I will conclude by adding briefly to my original post in Red State — in part as a way to anticipate what you have to say (the kind of inside baseball that follows was not all that relevant for my original piece and its audience) . My theoretical problems with the other questions go much deeper than the problems I had with this self-selecting “how much have you been paying attention” question. I mentioned the cues that I think exist for the other questions, but I did not mention that, in my judgment, even if one eliminated all of the particular problems with the rest of the ABC poll, one should still not ask these questions.
Personally, I really think that questions on matters like these are doing little more than picking up the kind of noise that Zaller (1992) finds. This is just RAS in action — people recently Received information/opinion from elites on the subject, they Accepted it, and they Sampled their bundle of recent information for these answers. This is not an indication of independent thinking on the part of the public, or at least independent thinking along the lines of what ABC News is driving at here.
There are, of course, more optimistic ways of explaining public opinion (the on-line model or Alvarez and Brehm 2002’s value referencing model) and I really like them much more than Zaller’s model (they certainly are more optimistic), but I do not think they are really in play for topics like this. On-line works best for something like opinion of a presidential candidate, value referencing works best for something like variation on issues about abortion.
I just do not think this poll *means* anything, and I find myself very aggravated to see money used to conduct it and a bit to-do made over its results. Again, I would admit that ABC caught a little more ire than you might think they deserved. In my defense, I guess I can just say that I was so aggressive because they did something that is usually done poorly (from a theoretical standpoint) in a particularly poor (from a methodological standpoint) manner.
Best wishes,
Jay Cost
The ABC News poll states in its “as you may know” section that Patrick Fitzgerald is investigating “whether someone in the White House may have broken the law by identifying an undercover CIA agent to some news reporters…”

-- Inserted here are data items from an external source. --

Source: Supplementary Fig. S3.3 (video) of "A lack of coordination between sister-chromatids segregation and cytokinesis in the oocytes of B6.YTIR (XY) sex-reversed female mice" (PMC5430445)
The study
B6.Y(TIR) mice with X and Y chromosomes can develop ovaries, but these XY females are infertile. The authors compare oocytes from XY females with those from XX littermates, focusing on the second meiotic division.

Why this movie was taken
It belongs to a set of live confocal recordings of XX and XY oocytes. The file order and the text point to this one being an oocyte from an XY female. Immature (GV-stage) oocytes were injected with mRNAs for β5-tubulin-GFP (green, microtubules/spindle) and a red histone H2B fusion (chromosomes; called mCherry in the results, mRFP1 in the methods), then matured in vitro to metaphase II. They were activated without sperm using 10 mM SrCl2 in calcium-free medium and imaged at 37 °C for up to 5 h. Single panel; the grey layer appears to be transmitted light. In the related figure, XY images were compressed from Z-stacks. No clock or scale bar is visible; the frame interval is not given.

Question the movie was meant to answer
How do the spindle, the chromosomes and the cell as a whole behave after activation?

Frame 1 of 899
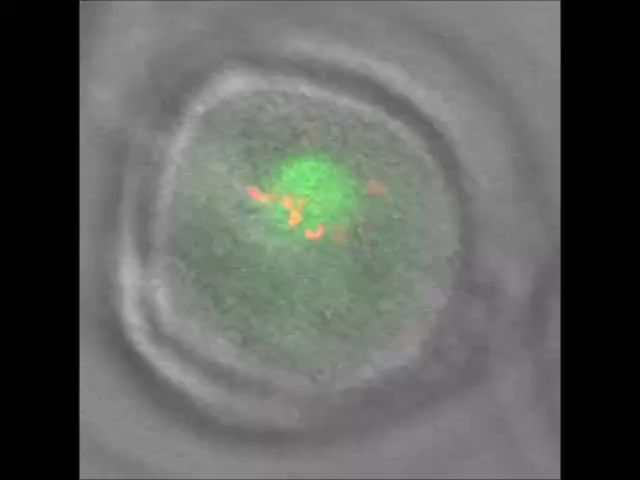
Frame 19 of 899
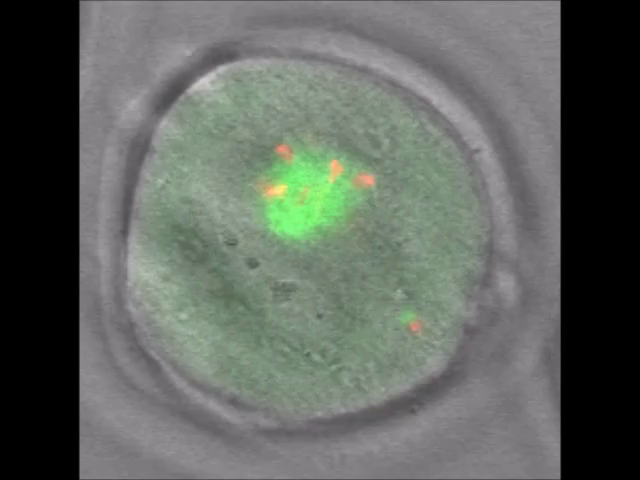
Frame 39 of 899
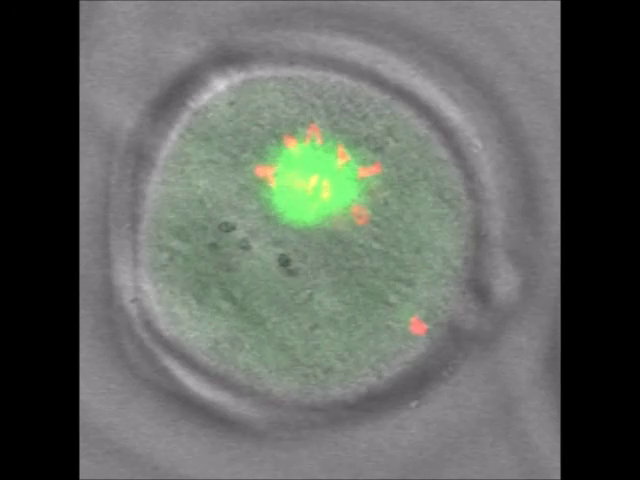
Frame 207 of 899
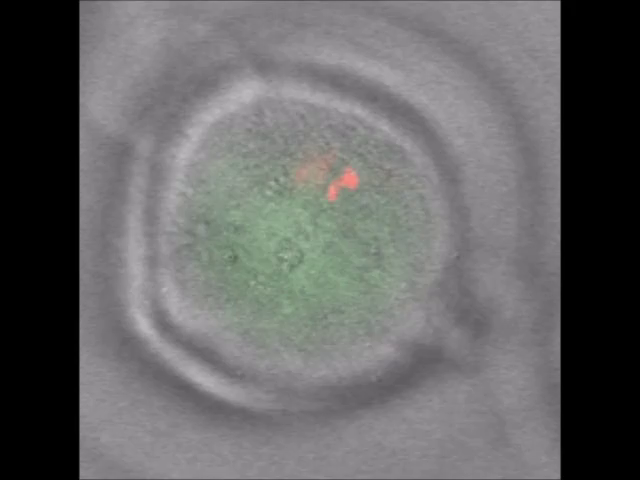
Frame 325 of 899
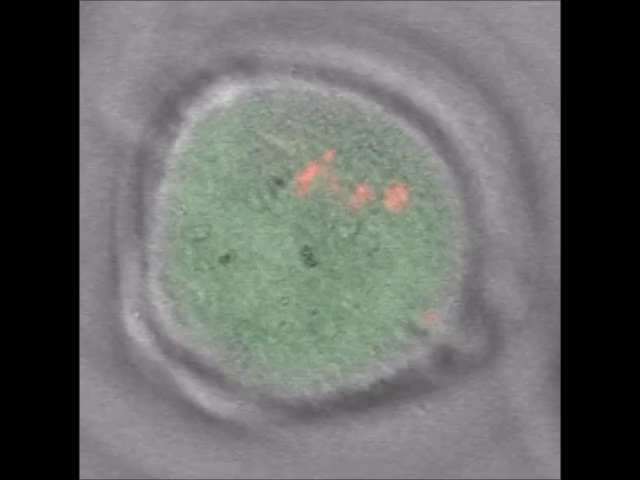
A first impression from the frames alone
Chromosomes gather while the spindle is bright, then spread apart once it is nearly gone. Frames: separate chromosomes (103, 129) become a few thick bars inside a still bright tubulin mass (154), and the tubulin then fades (180, 205). Unequal groups next spread wider than before (231, 257, 282), with no visible tubulin between them. Known: anaphase normally needs spindle microtubules, and chromosomes become adhesive at mitotic exit. Inference: adhesion or late congression could explain the gathering. The spreading needs another force, such as actin, cytoplasmic flow, sparse microtubules or elastic release of a failed anaphase. The order of events is the unusual part.

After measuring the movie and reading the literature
Egg chromosomes bunch, then disperse as spindle vanishes
In one activated egg from an XY female mouse, scattered chromosomes drew into a tight cluster inside a bright spindle, began to come apart while about 40% of the spindle signal was left, and kept drifting apart after no spindle could be seen, before forming several separate nuclei.

After artificial activation a mouse egg should split its sister chromatids into two sets on a spindle and expel one. In this XY egg that fails. I asked whether the chromosomes gather inside a bright spindle and spread only once it has gone. The tests that would name the force, actin or microtubule inhibition with labelled kinetochores, cannot be run on this file, and the whole sequence occurs in one of the three eggs opened.

The file plays whole depth stacks one after another, so neighbouring frames differ in depth as well as time. Rebuilt into 24 time points and matched to the 0, 50 and 60 minute panels of Fig. 6, the gathering is real. Chromosomes at first protrude around a rounded tubulin mass. Between roughly 30 and 50 minutes they move inward: projected area falls from 393 to 144 square micrometres, and the share inside bright tubulin rises from 53 to 98 percent. The result survives changes of threshold and depth calibration.

The second half needs correcting. By 60 minutes one group is detached and the mass has widened while 44 percent of the T5 spindle signal remains. Of the spreading up to 100 minutes, 35 percent is done by then and 45 percent follows 70 minutes, when a single thin tubulin streak persists; from 80 minutes none is detectable. The two outermost groups go from 16.5 to 24 to 28 micrometres apart. In the cited frames the spread exceeds the cluster, but projected area stays below the original scatter.

Up to T12 the chromosome disc widens along its long directions and hardly across its thin one. Against a purely in-plane reading, the thin direction also shrank during gathering, tilted in depth, and widened later. The spindle axis is unresolved, so sideways dispersal remains an inference.

In the other XY egg two sets part on a bright spindle; drift continues as the last tubulin goes, but only about 3 micrometres comes with almost none left. The one XX egg keeps a central spindle and shows no dispersal. Late drift thus repeats weakly, marked gathering not at all.

The paper prints the sequence as pictures and states that loosely aligned chromosomes failed to segregate and formed multiple pronuclei; the passages read do not measure or discuss the order. Multiple maternal pronuclei from a weakened spindle are known, and so is sideways chromosome repulsion in intact spindles. I read this egg as a failed anaphase with early spindle disassembly. What is new is a measured order in one egg; the late force is unidentified.

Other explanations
1. Multipolar or disordered anaphase launched on microtubules (about 25% as main cause; not exclusive). For: 35% of the spread and the first detachment occur with tubulin present; groups go several ways; XY1 separates on its spindle. Against: much of the spread follows tubulin loss; no separate poles seen.
2. Ordinary two-set anaphase seen end-on (about 10%). For: the red depth profile becomes two-peaked (slices 1 and 5 at T10). Against: at least five unequal groups (139, 39, 122, 97, 129 at T10), not two.
3. Chromatin adhesion as the cause of gathering (partial role). For: chromosomes merge into bars at T5. Against: chromosomes still separate already move inward at T3-T4, which fits late congression or spindle contraction better.
4. Rotation of a plate (under 5%). Against: 3D Rg falls and z spread does not rise at T5 (5.2 to 4.9 um).
5. Artefact of cycling focal planes, drift, bleaching or saturation (about 3%). Rebuilt stacks retain the event; saturation could hide an earlier tubulin decline.
6. Sparse microtubules after T8 below detection: not excluded.
7. Actin or cytoplasmic flow as the late force: untested here. The paper's Fig. 7 text reports altered actin/ARP2 in fixed XY eggs.

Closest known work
Nearest: PMC5430445 (source, opened at main passages): same egg and outcome in pictures. Left as new: only the measured order and distances.
PMC7162913 (opened at passages), nearest outside paper: mouse MII eggs in low-dose nocodazole; small spindle, failed segregation, and after IVF multiple fragmented maternal pronuclei. Same: a compromised spindle at meiotic exit gives unsegregated chromosomes and several nuclei. Differs: drug; in the live case all chromosomes leave in a polar body; no gather-then-disperse sequence in the passages read.
PMC11423871 (opened at passages): sideways repulsion between chromosomes in mouse MII plates through the microtubule network. Differs: needs the spindle, micrometre scale, metaphase.
PMC6680117 (opened at passages): 3D tracking of normal anaphase II. No spindle loss.
PMC8786303 (opened at passages): Ki-67 review; clustering at mitotic exit in somatic cells.
PMC2664963 and PMC10014578: search abstracts only.

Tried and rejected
Reading frames as a simple time series: rejected; they are cycling z-stacks. First spread measurement leaked the lower-right dot into the mask, giving false spans near 48 um; redone with a corrected mask. Clean two-set anaphase along depth: tested with z-profiles and 3D objects, rejected as sole account. Plate rotation: rejected. Tubulin bridge between groups: one streak at T7, none from T8; the same test shows the bright spindle at T5-T6. An earlier draft said over half of the expansion followed tubulin loss; the numbers give 45% after T7 and 27% after T8, so that is withdrawn. It also counted the whole 11 um drift in XY1 as post-spindle; most of it overlaps residual tubulin. The T18 peak in 3D spread is not relied on. Could not be run: actin or microtubule inhibition, kinetochore tracking, finer sampling.

Not quite accurate. Fitzgerald is investigating whether someone–in the White House or not–broke the law. By confining the “as you know” part to “someone in the White House”, ABC is a) misstating the facts, by putting a limitation on Fitzgerald’s investigation that doesn’t really exist; and b) misstating the facts in such a way as to put focus on the White House, rather than another part of the government or the media.
The “as you may know” section should have been phrased “whether someone may have broken the law…”
I don’t know Jay Cost, and I’m sure this is unnecessary for me to point out to him, but some readers might enjoy being reminded that “this minor Rove matter” may compare to a certain minor campaign burglary in media attention, precisely because both acts point towards cultures of secrecy and unaccountability found in both the Nixon and Bush administrations far beyond the norms of modern presidencies.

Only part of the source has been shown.